_WHAT NEEDS TO BE DONE_
For the material that follows, return exactly the lines from the one with "Why this movie was taken" through the one with "Frame 41, 80 min", both ends included.

□ □ □ □

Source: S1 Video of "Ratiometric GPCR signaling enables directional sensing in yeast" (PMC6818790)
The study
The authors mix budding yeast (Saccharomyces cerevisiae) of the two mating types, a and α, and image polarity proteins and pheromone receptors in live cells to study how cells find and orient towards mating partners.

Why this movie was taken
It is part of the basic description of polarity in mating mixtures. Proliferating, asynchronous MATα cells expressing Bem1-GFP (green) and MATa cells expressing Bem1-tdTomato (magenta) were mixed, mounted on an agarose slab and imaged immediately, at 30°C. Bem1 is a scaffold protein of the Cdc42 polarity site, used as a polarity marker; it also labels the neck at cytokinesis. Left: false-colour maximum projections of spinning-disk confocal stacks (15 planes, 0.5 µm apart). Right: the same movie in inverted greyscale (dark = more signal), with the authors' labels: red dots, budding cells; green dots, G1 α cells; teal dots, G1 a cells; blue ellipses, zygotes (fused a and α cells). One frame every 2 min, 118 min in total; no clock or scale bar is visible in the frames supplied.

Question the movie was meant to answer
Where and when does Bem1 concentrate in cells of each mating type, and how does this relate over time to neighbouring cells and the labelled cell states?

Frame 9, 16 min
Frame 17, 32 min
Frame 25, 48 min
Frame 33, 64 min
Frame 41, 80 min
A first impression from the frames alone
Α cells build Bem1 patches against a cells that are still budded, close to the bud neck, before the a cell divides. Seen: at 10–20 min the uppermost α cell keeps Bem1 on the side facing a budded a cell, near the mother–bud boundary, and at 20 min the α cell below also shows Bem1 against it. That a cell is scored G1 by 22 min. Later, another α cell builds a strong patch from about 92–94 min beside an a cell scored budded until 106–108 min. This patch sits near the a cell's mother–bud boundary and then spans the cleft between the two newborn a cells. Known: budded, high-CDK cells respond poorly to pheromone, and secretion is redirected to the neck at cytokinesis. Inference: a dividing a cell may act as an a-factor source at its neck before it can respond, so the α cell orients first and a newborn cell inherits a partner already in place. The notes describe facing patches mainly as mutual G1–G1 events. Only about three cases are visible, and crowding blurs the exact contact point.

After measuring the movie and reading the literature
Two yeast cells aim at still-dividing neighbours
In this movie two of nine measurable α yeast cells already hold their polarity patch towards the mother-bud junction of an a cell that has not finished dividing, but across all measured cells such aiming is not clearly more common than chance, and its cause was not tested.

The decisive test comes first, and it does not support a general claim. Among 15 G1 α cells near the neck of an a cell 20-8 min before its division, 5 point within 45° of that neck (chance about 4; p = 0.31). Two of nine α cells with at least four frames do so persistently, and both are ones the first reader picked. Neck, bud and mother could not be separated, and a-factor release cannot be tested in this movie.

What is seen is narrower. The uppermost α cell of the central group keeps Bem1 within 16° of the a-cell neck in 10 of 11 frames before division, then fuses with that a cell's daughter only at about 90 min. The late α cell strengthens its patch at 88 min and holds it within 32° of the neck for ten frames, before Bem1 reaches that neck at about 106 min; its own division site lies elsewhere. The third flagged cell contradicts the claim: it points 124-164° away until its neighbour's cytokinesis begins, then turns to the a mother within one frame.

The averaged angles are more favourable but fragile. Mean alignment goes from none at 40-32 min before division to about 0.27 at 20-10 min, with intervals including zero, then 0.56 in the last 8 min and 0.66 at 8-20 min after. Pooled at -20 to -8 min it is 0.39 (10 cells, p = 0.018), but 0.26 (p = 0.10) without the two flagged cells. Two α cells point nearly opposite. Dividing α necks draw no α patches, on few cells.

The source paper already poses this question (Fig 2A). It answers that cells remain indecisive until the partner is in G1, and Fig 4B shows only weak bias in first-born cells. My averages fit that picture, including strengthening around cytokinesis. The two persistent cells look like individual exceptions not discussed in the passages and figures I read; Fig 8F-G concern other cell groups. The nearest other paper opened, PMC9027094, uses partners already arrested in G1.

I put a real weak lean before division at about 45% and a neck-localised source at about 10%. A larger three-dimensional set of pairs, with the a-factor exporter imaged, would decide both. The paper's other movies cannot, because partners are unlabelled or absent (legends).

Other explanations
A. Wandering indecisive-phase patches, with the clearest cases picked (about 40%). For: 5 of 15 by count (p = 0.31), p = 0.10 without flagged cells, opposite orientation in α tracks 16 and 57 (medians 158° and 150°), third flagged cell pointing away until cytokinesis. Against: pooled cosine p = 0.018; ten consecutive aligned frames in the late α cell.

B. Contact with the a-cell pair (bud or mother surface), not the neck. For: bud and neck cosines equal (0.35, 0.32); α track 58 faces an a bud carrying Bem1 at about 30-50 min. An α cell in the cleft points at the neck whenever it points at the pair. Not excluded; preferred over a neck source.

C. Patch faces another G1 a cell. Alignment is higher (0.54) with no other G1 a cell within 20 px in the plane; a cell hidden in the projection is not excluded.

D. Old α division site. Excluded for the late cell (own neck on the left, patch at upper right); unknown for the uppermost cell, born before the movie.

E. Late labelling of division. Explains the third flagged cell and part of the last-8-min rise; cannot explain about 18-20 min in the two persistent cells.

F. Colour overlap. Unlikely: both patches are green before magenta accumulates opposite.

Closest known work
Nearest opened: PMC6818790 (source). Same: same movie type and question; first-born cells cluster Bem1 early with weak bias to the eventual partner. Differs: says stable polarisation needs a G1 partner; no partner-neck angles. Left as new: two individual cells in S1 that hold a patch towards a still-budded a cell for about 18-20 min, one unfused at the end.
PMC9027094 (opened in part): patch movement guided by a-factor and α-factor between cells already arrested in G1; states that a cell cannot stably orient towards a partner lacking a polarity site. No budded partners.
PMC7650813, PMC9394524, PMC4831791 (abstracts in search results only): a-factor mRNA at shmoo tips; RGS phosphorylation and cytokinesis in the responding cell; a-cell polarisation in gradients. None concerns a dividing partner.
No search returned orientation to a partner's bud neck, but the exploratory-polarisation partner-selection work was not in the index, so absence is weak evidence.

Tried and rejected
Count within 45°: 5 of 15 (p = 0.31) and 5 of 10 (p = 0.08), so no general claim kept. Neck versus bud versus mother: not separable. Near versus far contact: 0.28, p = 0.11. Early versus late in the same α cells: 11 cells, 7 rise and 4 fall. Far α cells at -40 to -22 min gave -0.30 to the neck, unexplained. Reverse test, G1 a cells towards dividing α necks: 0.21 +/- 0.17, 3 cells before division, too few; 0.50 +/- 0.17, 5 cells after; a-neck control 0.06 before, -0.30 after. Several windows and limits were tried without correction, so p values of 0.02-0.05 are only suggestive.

□ □ □ □

_OUTPUT_
Why this movie was taken
It is part of the basic description of polarity in mating mixtures. Proliferating, asynchronous MATα cells expressing Bem1-GFP (green) and MATa cells expressing Bem1-tdTomato (magenta) were mixed, mounted on an agarose slab and imaged immediately, at 30°C. Bem1 is a scaffold protein of the Cdc42 polarity site, used as a polarity marker; it also labels the neck at cytokinesis. Left: false-colour maximum projections of spinning-disk confocal stacks (15 planes, 0.5 µm apart). Right: the same movie in inverted greyscale (dark = more signal), with the authors' labels: red dots, budding cells; green dots, G1 α cells; teal dots, G1 a cells; blue ellipses, zygotes (fused a and α cells). One frame every 2 min, 118 min in total; no clock or scale bar is visible in the frames supplied.

Question the movie was meant to answer
Where and when does Bem1 concentrate in cells of each mating type, and how does this relate over time to neighbouring cells and the labelled cell states?

Frame 9, 16 min
Frame 17, 32 min
Frame 25, 48 min
Frame 33, 64 min
Frame 41, 80 min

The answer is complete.